[Items from a dataset]
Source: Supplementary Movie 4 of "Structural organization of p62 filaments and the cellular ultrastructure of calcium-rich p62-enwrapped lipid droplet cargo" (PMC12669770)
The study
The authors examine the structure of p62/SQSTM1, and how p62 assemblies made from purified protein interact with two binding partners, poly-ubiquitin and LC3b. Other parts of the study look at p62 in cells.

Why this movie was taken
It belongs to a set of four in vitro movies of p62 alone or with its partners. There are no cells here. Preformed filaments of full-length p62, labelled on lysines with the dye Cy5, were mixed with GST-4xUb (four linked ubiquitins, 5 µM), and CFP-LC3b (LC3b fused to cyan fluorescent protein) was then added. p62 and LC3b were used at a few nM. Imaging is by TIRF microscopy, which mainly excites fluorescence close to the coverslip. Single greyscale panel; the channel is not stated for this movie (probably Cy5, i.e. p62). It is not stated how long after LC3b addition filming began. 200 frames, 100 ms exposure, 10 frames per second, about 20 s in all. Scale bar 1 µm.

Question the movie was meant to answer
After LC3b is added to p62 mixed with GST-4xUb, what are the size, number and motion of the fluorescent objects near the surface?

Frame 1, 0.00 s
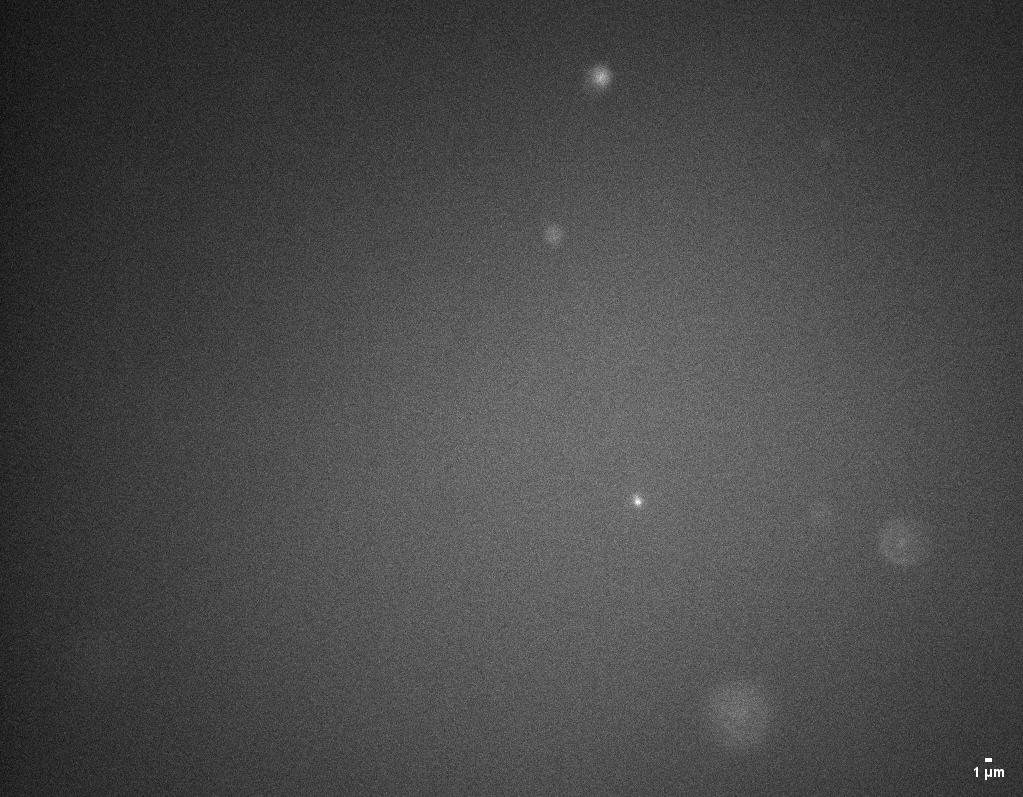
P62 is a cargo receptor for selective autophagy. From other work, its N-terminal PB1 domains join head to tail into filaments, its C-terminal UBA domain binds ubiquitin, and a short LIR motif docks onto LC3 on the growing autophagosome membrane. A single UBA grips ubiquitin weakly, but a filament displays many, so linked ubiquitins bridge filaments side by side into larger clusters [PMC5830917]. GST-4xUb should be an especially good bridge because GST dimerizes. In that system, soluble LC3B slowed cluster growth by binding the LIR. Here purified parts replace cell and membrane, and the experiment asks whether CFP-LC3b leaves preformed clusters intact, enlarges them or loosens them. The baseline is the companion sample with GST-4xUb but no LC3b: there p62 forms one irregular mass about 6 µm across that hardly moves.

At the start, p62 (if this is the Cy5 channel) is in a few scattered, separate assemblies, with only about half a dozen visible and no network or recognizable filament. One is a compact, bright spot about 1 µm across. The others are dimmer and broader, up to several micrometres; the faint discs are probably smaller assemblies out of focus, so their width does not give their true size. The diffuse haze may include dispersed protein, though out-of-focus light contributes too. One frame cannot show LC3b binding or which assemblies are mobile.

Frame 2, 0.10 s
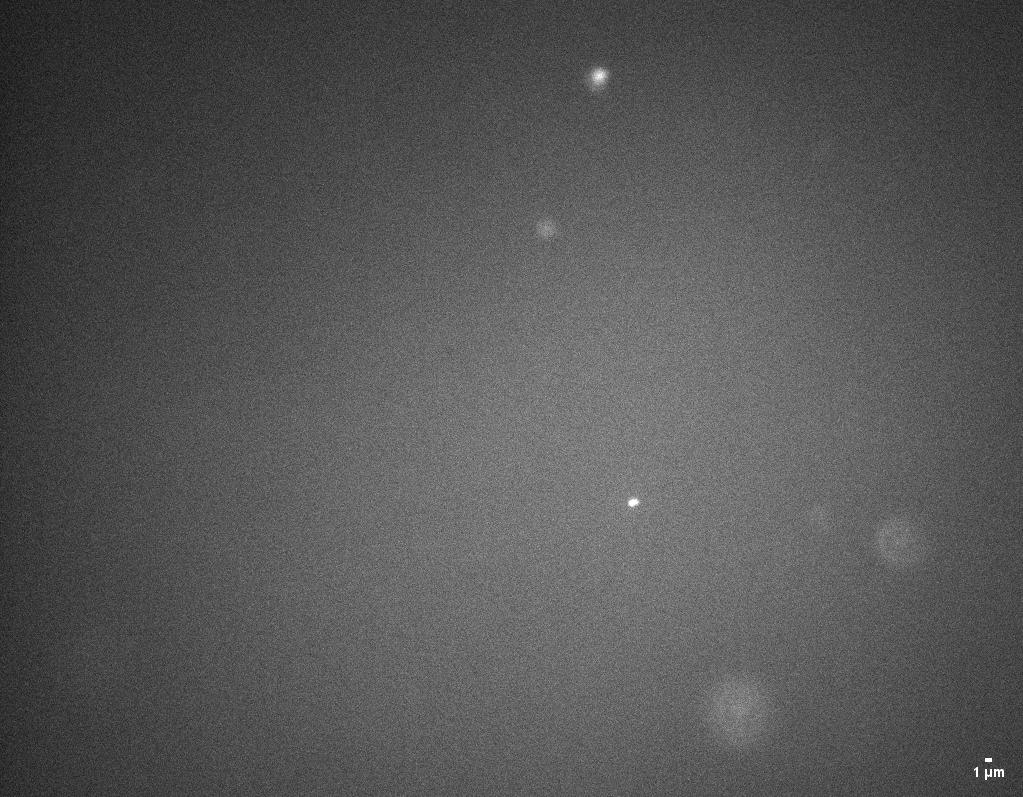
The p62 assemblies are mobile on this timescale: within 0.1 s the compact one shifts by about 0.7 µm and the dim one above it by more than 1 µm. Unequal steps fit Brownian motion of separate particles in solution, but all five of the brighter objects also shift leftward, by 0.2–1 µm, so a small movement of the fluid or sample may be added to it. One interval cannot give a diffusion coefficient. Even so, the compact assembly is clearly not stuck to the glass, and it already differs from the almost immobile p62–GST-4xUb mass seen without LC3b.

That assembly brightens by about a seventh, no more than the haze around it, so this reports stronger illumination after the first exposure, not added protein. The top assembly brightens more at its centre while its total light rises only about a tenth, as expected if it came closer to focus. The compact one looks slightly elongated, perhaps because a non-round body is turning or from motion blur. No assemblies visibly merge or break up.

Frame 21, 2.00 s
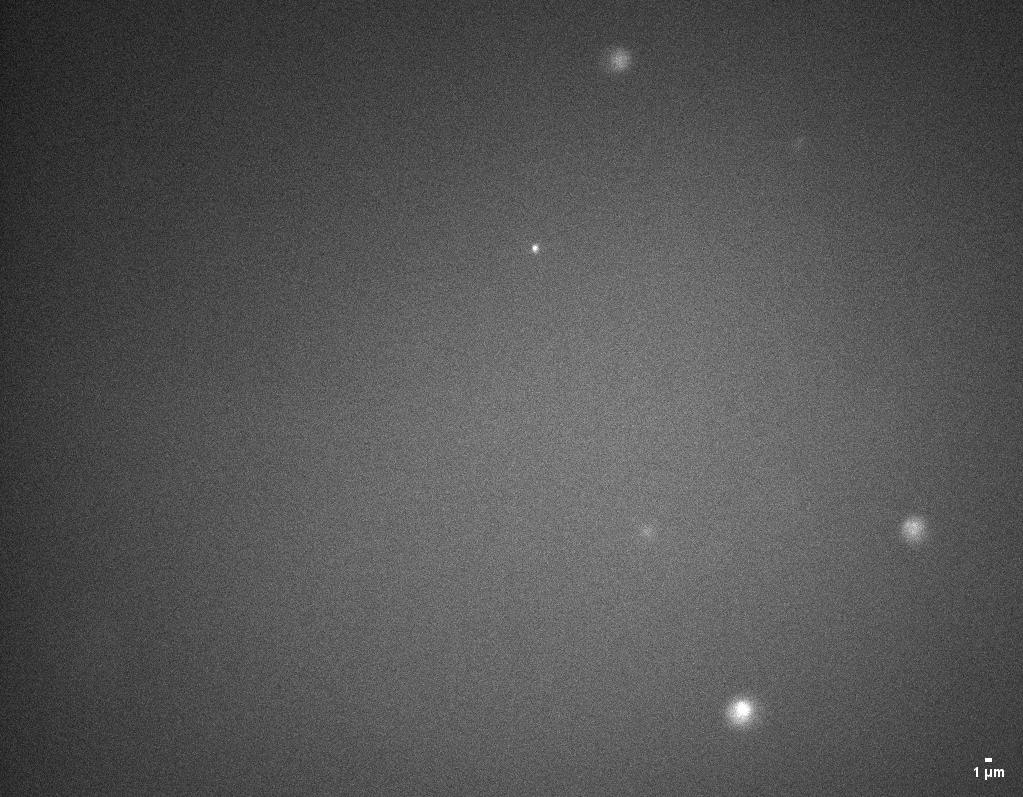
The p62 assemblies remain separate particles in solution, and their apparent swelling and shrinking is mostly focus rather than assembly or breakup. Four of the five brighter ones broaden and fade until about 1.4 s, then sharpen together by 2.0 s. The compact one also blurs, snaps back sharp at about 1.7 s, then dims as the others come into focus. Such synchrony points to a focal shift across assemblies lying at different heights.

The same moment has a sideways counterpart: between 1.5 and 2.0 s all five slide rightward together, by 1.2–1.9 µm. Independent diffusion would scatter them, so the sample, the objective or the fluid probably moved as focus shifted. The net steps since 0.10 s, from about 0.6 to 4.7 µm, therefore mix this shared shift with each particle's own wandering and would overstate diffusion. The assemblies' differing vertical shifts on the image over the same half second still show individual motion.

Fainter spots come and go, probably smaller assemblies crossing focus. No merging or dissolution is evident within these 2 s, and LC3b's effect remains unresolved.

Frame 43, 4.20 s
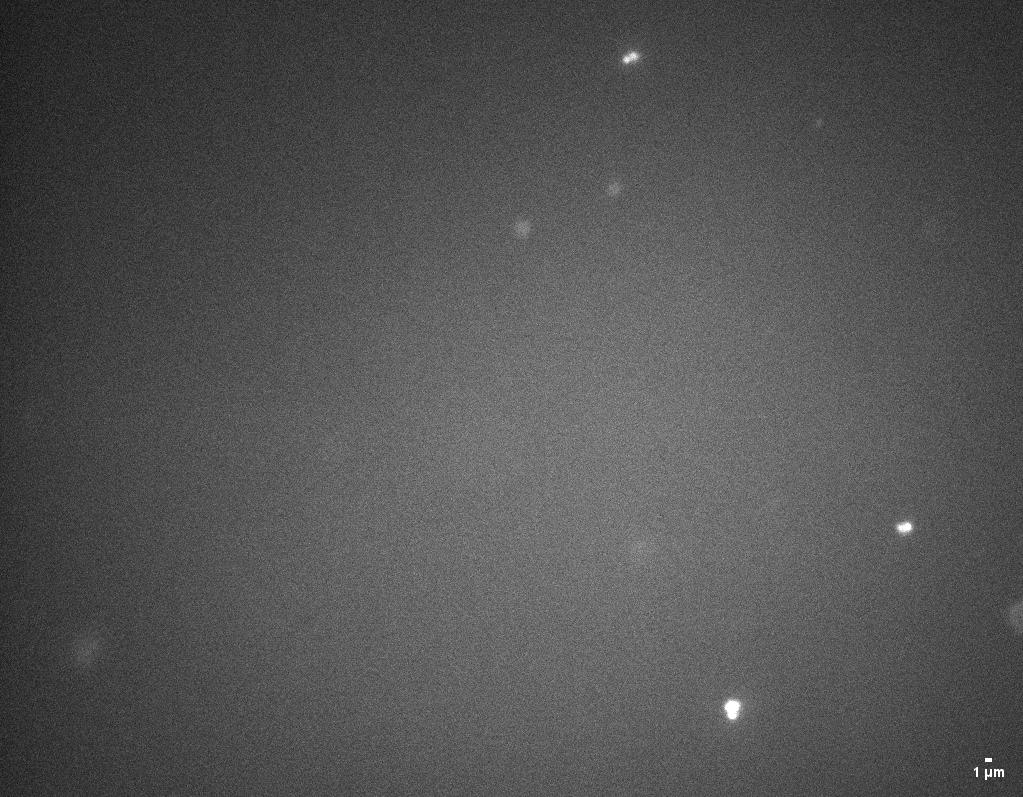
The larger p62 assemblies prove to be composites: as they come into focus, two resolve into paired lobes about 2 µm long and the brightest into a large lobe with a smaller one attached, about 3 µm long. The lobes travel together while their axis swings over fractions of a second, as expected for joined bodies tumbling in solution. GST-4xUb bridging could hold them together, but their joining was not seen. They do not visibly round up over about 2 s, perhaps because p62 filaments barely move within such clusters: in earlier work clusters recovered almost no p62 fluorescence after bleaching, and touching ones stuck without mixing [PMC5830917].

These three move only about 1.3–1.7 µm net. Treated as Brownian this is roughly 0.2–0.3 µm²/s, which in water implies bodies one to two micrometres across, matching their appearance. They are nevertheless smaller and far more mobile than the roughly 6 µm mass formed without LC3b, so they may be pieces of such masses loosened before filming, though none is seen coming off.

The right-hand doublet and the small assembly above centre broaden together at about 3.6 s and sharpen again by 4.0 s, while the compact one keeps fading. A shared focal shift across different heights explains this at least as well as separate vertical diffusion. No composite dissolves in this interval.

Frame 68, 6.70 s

**What is needed**
After removing each picture, print the entries above exactly as they were.

**Task output**
Source: Supplementary Movie 4 of "Structural organization of p62 filaments and the cellular ultrastructure of calcium-rich p62-enwrapped lipid droplet cargo" (PMC12669770)
The study
The authors examine the structure of p62/SQSTM1, and how p62 assemblies made from purified protein interact with two binding partners, poly-ubiquitin and LC3b. Other parts of the study look at p62 in cells.

Why this movie was taken
It belongs to a set of four in vitro movies of p62 alone or with its partners. There are no cells here. Preformed filaments of full-length p62, labelled on lysines with the dye Cy5, were mixed with GST-4xUb (four linked ubiquitins, 5 µM), and CFP-LC3b (LC3b fused to cyan fluorescent protein) was then added. p62 and LC3b were used at a few nM. Imaging is by TIRF microscopy, which mainly excites fluorescence close to the coverslip. Single greyscale panel; the channel is not stated for this movie (probably Cy5, i.e. p62). It is not stated how long after LC3b addition filming began. 200 frames, 100 ms exposure, 10 frames per second, about 20 s in all. Scale bar 1 µm.

Question the movie was meant to answer
After LC3b is added to p62 mixed with GST-4xUb, what are the size, number and motion of the fluorescent objects near the surface?

Frame 1, 0.00 s
P62 is a cargo receptor for selective autophagy. From other work, its N-terminal PB1 domains join head to tail into filaments, its C-terminal UBA domain binds ubiquitin, and a short LIR motif docks onto LC3 on the growing autophagosome membrane. A single UBA grips ubiquitin weakly, but a filament displays many, so linked ubiquitins bridge filaments side by side into larger clusters [PMC5830917]. GST-4xUb should be an especially good bridge because GST dimerizes. In that system, soluble LC3B slowed cluster growth by binding the LIR. Here purified parts replace cell and membrane, and the experiment asks whether CFP-LC3b leaves preformed clusters intact, enlarges them or loosens them. The baseline is the companion sample with GST-4xUb but no LC3b: there p62 forms one irregular mass about 6 µm across that hardly moves.

At the start, p62 (if this is the Cy5 channel) is in a few scattered, separate assemblies, with only about half a dozen visible and no network or recognizable filament. One is a compact, bright spot about 1 µm across. The others are dimmer and broader, up to several micrometres; the faint discs are probably smaller assemblies out of focus, so their width does not give their true size. The diffuse haze may include dispersed protein, though out-of-focus light contributes too. One frame cannot show LC3b binding or which assemblies are mobile.

Frame 2, 0.10 s
The p62 assemblies are mobile on this timescale: within 0.1 s the compact one shifts by about 0.7 µm and the dim one above it by more than 1 µm. Unequal steps fit Brownian motion of separate particles in solution, but all five of the brighter objects also shift leftward, by 0.2–1 µm, so a small movement of the fluid or sample may be added to it. One interval cannot give a diffusion coefficient. Even so, the compact assembly is clearly not stuck to the glass, and it already differs from the almost immobile p62–GST-4xUb mass seen without LC3b.

That assembly brightens by about a seventh, no more than the haze around it, so this reports stronger illumination after the first exposure, not added protein. The top assembly brightens more at its centre while its total light rises only about a tenth, as expected if it came closer to focus. The compact one looks slightly elongated, perhaps because a non-round body is turning or from motion blur. No assemblies visibly merge or break up.

Frame 21, 2.00 s
The p62 assemblies remain separate particles in solution, and their apparent swelling and shrinking is mostly focus rather than assembly or breakup. Four of the five brighter ones broaden and fade until about 1.4 s, then sharpen together by 2.0 s. The compact one also blurs, snaps back sharp at about 1.7 s, then dims as the others come into focus. Such synchrony points to a focal shift across assemblies lying at different heights.

The same moment has a sideways counterpart: between 1.5 and 2.0 s all five slide rightward together, by 1.2–1.9 µm. Independent diffusion would scatter them, so the sample, the objective or the fluid probably moved as focus shifted. The net steps since 0.10 s, from about 0.6 to 4.7 µm, therefore mix this shared shift with each particle's own wandering and would overstate diffusion. The assemblies' differing vertical shifts on the image over the same half second still show individual motion.

Fainter spots come and go, probably smaller assemblies crossing focus. No merging or dissolution is evident within these 2 s, and LC3b's effect remains unresolved.

Frame 43, 4.20 s
The larger p62 assemblies prove to be composites: as they come into focus, two resolve into paired lobes about 2 µm long and the brightest into a large lobe with a smaller one attached, about 3 µm long. The lobes travel together while their axis swings over fractions of a second, as expected for joined bodies tumbling in solution. GST-4xUb bridging could hold them together, but their joining was not seen. They do not visibly round up over about 2 s, perhaps because p62 filaments barely move within such clusters: in earlier work clusters recovered almost no p62 fluorescence after bleaching, and touching ones stuck without mixing [PMC5830917].

These three move only about 1.3–1.7 µm net. Treated as Brownian this is roughly 0.2–0.3 µm²/s, which in water implies bodies one to two micrometres across, matching their appearance. They are nevertheless smaller and far more mobile than the roughly 6 µm mass formed without LC3b, so they may be pieces of such masses loosened before filming, though none is seen coming off.

The right-hand doublet and the small assembly above centre broaden together at about 3.6 s and sharpen again by 4.0 s, while the compact one keeps fading. A shared focal shift across different heights explains this at least as well as separate vertical diffusion. No composite dissolves in this interval.

Frame 68, 6.70 s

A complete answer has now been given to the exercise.